The waste water from showers and face bowl sinks (2 each) drain through PVC sprinkler pipe to
the base of several fruit trees.  The trees love a warm drink in the dead of winter, just be sure to
mulch the base of each tree well before a hard freeze.  I use bar soap and shampoo minimally,
but each is effectively a "surfactant" or "wetting agent" and the soil sucks it right up.

The toilet waste goes into dedicated compost piles; I use a composting toilet.

Kitchen grey water flows by gravity to a 55-gallon plastic barrel buried at the side of my house just
outside the kitchen.  I drilled holes in the bottom and sides of the barrel to prevent it "floating out" of
its hole when it's empty and rain sets in around it (it's outside).  Inside the barrel is an electric sump
pump with a float switch.  The waste-water is pumped via PVC sprinkler pipe to the base of several more
fruit trees.  Since this water can develop a characteristic stench if left to puddle, I convey it through a garden hose,
which I move around in the side and back yard, from tree to tree.  In the coldest part of winter, I let it flow
to a wide open area where there is only St.
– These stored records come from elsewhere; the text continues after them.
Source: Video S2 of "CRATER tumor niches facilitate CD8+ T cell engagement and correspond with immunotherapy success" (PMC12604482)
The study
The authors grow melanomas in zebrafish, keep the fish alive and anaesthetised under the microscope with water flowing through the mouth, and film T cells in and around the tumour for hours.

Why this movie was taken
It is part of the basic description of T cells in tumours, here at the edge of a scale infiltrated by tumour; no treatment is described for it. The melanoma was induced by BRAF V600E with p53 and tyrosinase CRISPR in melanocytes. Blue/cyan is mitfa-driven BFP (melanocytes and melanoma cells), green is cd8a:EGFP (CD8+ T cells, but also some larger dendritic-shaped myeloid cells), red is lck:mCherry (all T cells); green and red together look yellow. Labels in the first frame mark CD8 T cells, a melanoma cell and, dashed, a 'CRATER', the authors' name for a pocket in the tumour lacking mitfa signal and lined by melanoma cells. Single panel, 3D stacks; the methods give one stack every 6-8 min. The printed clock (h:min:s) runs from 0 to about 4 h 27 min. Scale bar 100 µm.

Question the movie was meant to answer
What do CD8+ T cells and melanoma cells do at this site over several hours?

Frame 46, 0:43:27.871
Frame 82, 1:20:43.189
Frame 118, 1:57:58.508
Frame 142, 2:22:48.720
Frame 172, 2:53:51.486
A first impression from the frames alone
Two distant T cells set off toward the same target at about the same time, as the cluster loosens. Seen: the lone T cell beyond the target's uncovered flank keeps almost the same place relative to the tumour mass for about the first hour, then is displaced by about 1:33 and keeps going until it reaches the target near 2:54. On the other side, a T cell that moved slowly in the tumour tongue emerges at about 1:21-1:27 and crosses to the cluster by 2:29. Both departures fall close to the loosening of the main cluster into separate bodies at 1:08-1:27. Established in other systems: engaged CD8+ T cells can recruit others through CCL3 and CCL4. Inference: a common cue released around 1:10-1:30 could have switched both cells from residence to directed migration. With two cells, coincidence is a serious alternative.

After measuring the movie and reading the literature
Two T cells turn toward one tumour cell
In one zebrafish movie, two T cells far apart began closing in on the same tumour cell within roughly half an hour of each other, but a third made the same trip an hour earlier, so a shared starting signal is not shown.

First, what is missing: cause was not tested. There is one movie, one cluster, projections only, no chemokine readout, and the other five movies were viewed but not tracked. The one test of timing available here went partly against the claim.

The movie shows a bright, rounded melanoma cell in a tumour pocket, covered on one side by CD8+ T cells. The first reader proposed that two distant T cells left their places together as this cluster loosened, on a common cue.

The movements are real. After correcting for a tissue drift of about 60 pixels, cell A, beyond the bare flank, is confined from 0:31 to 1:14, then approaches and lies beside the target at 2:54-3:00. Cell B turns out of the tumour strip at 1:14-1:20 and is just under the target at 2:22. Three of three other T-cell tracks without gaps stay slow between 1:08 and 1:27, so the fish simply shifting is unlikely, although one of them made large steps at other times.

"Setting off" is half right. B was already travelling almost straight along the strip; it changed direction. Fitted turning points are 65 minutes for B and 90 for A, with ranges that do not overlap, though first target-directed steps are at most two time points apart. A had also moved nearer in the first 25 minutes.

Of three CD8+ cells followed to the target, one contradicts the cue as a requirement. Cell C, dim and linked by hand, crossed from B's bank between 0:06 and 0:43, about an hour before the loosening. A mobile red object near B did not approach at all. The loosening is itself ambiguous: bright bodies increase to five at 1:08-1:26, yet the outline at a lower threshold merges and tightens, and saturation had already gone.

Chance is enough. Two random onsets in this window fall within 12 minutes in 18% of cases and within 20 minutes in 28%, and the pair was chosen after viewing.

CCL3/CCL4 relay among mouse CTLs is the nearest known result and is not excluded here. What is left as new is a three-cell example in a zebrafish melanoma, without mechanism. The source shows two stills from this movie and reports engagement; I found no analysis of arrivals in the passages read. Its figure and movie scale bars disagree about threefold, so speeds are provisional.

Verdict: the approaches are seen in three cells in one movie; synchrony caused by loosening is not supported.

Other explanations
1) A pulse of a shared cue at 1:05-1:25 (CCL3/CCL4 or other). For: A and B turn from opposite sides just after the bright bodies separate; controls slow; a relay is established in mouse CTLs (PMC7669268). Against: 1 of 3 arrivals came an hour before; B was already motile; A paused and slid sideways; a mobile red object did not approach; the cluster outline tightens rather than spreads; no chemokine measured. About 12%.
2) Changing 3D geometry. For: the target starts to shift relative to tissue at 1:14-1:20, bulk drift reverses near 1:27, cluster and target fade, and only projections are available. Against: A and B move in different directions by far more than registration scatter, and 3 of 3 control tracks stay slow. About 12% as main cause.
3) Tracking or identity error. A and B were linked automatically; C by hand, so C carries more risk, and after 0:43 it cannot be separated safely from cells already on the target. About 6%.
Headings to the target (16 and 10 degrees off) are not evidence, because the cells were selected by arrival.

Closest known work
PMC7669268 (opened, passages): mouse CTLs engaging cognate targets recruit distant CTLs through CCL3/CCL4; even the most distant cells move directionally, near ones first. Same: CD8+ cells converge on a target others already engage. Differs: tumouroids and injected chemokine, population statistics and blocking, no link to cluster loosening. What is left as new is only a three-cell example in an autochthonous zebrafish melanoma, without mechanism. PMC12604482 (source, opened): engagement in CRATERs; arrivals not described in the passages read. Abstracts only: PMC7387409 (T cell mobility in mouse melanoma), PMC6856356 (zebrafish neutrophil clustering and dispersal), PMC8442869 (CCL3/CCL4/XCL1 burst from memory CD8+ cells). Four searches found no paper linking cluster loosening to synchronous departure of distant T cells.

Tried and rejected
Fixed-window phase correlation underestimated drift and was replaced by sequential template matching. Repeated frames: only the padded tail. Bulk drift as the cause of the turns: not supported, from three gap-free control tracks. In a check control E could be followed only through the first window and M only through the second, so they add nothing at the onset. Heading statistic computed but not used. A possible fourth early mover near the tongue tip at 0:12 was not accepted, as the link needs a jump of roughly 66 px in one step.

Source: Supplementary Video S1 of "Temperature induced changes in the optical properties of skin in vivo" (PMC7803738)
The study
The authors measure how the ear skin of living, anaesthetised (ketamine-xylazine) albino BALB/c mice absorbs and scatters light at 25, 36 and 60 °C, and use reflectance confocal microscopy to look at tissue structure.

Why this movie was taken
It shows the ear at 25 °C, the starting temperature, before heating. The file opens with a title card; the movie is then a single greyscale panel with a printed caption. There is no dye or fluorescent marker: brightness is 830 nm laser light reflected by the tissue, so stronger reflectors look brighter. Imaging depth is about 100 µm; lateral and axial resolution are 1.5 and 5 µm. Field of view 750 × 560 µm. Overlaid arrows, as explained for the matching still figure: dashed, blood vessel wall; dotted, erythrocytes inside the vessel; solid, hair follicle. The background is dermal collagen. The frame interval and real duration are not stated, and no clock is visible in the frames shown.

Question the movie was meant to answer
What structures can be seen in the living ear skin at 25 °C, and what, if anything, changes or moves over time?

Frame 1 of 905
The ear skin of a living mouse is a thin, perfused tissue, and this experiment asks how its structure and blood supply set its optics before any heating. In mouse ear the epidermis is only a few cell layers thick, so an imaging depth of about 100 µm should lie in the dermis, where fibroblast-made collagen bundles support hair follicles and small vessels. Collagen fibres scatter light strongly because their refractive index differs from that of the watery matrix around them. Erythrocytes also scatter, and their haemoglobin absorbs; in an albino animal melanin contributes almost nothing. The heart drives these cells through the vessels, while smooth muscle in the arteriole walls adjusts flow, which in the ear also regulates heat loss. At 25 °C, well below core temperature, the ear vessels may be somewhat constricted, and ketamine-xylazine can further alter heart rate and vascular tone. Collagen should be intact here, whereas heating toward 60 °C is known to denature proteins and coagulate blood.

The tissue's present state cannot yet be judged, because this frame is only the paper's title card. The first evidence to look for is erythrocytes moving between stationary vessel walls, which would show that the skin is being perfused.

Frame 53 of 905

Augustine grass cover.

Using a "sump" as it were, creates somewhat of a grease trap.  Lipids and animal fat solidify and float to
the surface, where I collect them with a screen on the end of a short broom stick.  I burn the fat in an
outdoor fire along with other waste combustibles, such as paper and cardboard.

It's worked fine since 1962 without a hiccup.  Oh, I have to replace the pump every few years, but other
than what I'd call "routine maintenance" it's worked like a champ.  The fruit trees produce delicious fruit.
IMHO any water processed "through" a plant becomes "sterile".  I've never noticed any off-tasting fruit.